React Rendering as OCaml Modes


I watched this great talk on adding low level memory management into OCaml with modes, and it got me thinking. Modes have an interesting behavior. They’re essentially a different annotation on values that’s completely orthogonal to types. They can be used to annotate whether a type is stack allocated (local), or heap allocated (global). They’re deep, i.e. a type with a global mode can only contain other types with a global mode. This is important for avoiding use-after-free bugs, since a local mode value is stack allocated, and therefore can deallocated once the function returns. However, there’s a natural subtyping relation in that a value with a global mode can be used as a local value (because the lifetime of a global value is always longer than that of a local one). If this doesn’t make sense, I’d read the blog post for a better explanation.

Anyways, what else is orthogonal to types, deep, and has a natural subtyping relation? React components! React components can be rendered in two places: client and server. A client component can only render client components (deepness). However, you can treat a client component as a server component (subtyping). In other words, you can have a server component render a client component, but not vice versa.

A server component rendering a server component

A server component can render a server component

A server component rendering a client component

A server component can render a client component

A server component rendering a client component

But a client component cannot render a server component

The use client directive is really an indicator of a mode. It’s telling the bundler that this code is in the client mode and therefore certain features are enabled like hooks. It’s also indicating to the bundler that it should error if any server components get imported into this client code.

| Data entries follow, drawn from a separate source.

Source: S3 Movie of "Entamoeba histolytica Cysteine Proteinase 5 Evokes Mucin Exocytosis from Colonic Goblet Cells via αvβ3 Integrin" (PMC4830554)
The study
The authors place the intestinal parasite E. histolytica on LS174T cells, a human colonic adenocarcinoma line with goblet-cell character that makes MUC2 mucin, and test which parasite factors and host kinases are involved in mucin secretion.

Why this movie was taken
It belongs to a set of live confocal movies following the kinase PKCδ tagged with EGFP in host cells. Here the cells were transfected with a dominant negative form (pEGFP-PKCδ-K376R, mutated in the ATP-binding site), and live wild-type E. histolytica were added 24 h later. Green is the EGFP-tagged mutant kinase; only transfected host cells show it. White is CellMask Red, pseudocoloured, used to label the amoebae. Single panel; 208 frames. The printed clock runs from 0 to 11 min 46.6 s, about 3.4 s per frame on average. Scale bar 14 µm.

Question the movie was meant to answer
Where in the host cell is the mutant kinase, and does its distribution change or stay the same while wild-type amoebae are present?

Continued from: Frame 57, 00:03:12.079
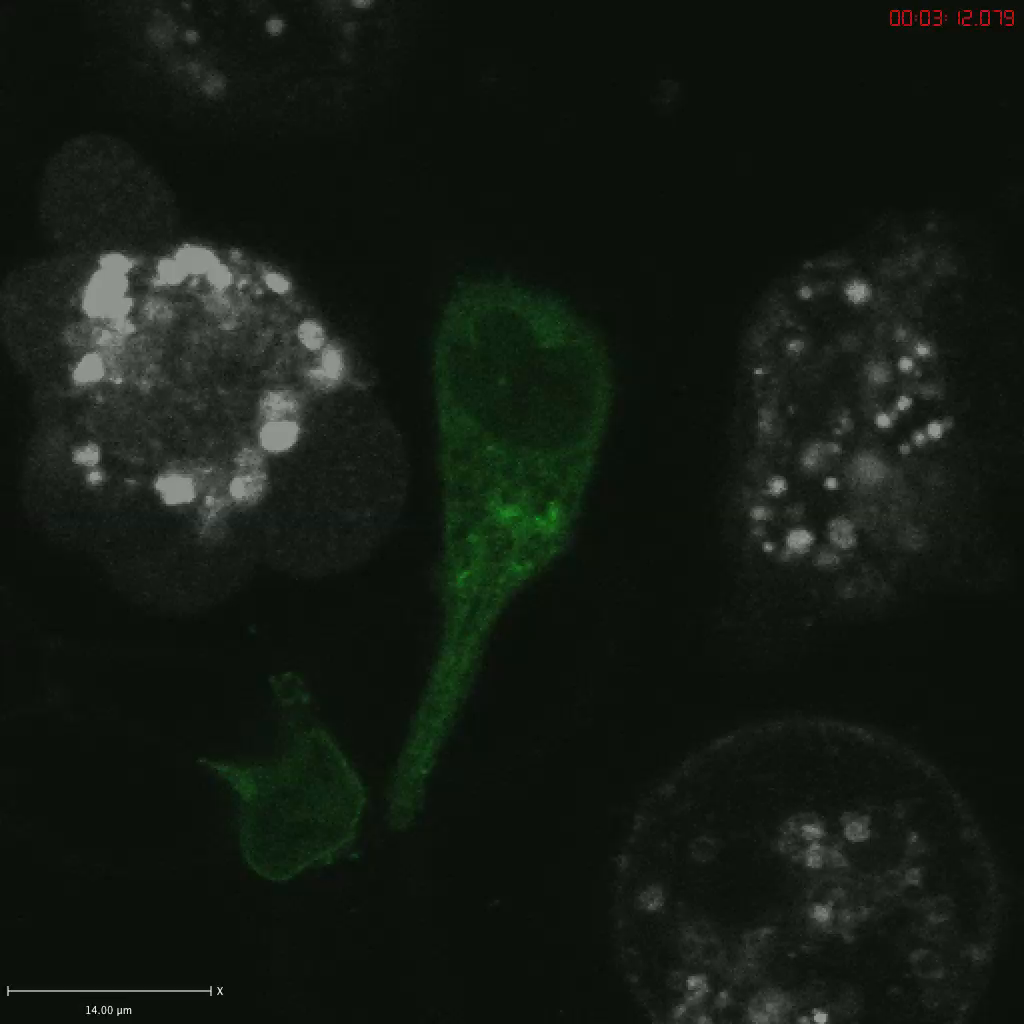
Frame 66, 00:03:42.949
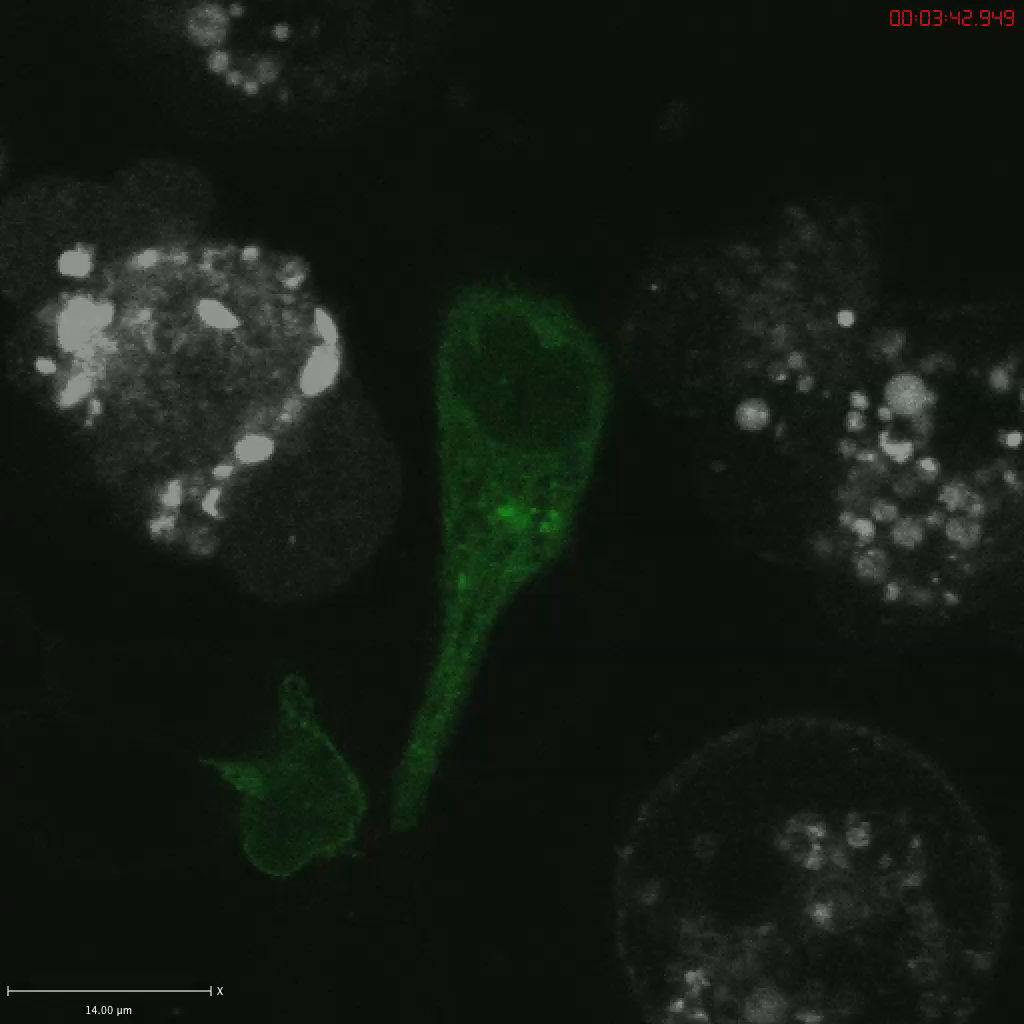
The amoeba on the host's far side changes direction, pushing a nearly vesicle-free lobe toward the nuclear end. The lobe advances about 8 µm over the interval, to roughly 1 µm from the host, while most of the CellMask vesicles shift several micrometres the other way. Pressure probably drives clear cytoplasm in first, and only a few vesicles enter the lobe. Contact is not resolved.

The other amoeba keeps its host-facing lobe but loses its underside lobe from this plane within about 15 s, consistent with cortical retraction. Its upper lobe changes only in the last few seconds, giving way to two lower ones. Two CellMask bodies on its flank become one elongated body that lasts about 17 s, so fusion is more plausible here, although a late notch still allows tight packing.

The mutant kinase loses some of its juxtanuclear net and concentrates in fewer clumps, through membrane rearrangement or focus. The membrane facing either amoeba gains no kinase, even with lobes on both sides.

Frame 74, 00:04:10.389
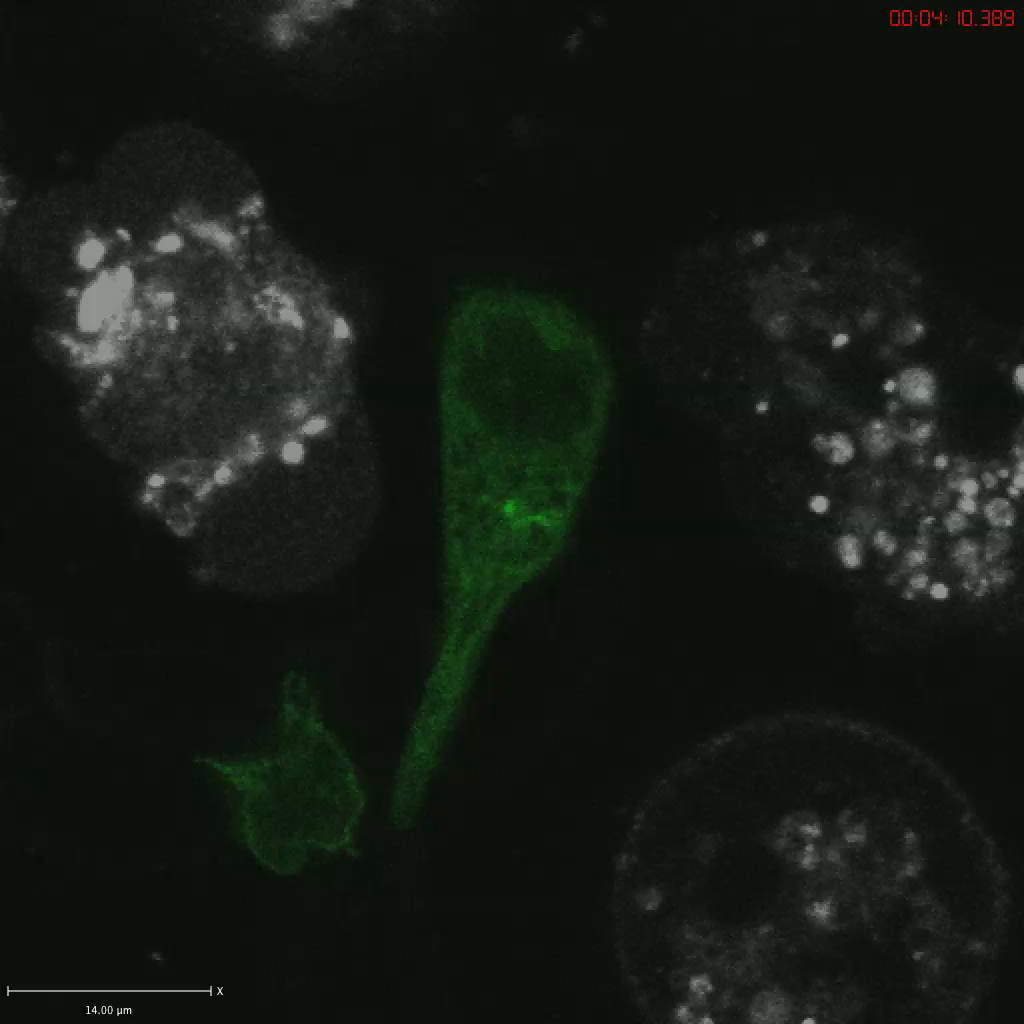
The amoeba beside the host's nuclear end shifts its outflow away from the host. Its upper lobe widens from about 7 to 11 µm, mostly in the first 10–14 s, then holds almost still. A small vesicle cluster enters early, and granular material then settles at the lobe's base. Meanwhile, the host-facing lobe shrinks and CellMask vesicles move into its base, widening the gap to about 4 µm. Competing blebs sharing one pressurised cytoplasm would explain both. The elongated flank body separates into two, which then move apart, so my fusion reading was probably wrong.

The opposite amoeba also draws its host-facing lobe back, by 1–2 µm, while some vesicles appear nearer its base. The rounded amoeba keeps nearly the same vesicle pattern, which argues against a large focus shift.

The flattened transfected neighbour begins to set off a bulge about 4 µm wide at its lower margin: a kinase-rich line grows inward from its edge and partly divides the bulge from the body. This may be the first stage of blebbing, without an amoeba touching it in this plane.

The mutant kinase's juxtanuclear clumps become one spot with a thin branched streak, probably local membrane rearrangement, though slight drift is possible. The main cell's edge gains nothing facing either amoeba, but both have now retreated without visible contact, so this remains a test of proximity.

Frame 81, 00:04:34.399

That’s cool. But what’s the point? First, there’s more than just server and client modes in the React ecosystem. There’s also build time. It’s quite common to have pages that are statically generated, whether that’s using an API queried at build time, or incrementally re-rendering them on the server every few seconds. Perhaps you could have a build mode that refers to components that are rendered at build time. Therefore the subtyping relation would then be: build < server < client.

You could also think about caching using modes. If a client component gets some props from a server component, those props are static since the server component can’t re-render. In other words, props carry modes and they indicate the props’ mutability. If a component relies only on server mode props, then we can cache more aggressively.

This can also help with linting, since you can track the values and their modes and make sure you’re not trying to use the wrong mode. Yes, there are linters that already check for use client violations, but they’re not as granular.

I’m curious to see if there are other ideas for modes in different contexts. Or maybe more modes for rendering? Maybe you could make a custom mode for an API and invalidate components depending on whether they have this mode? Originally I was trying to model this using Rust lifetimes, but I find OCaml modes are easier to reason about.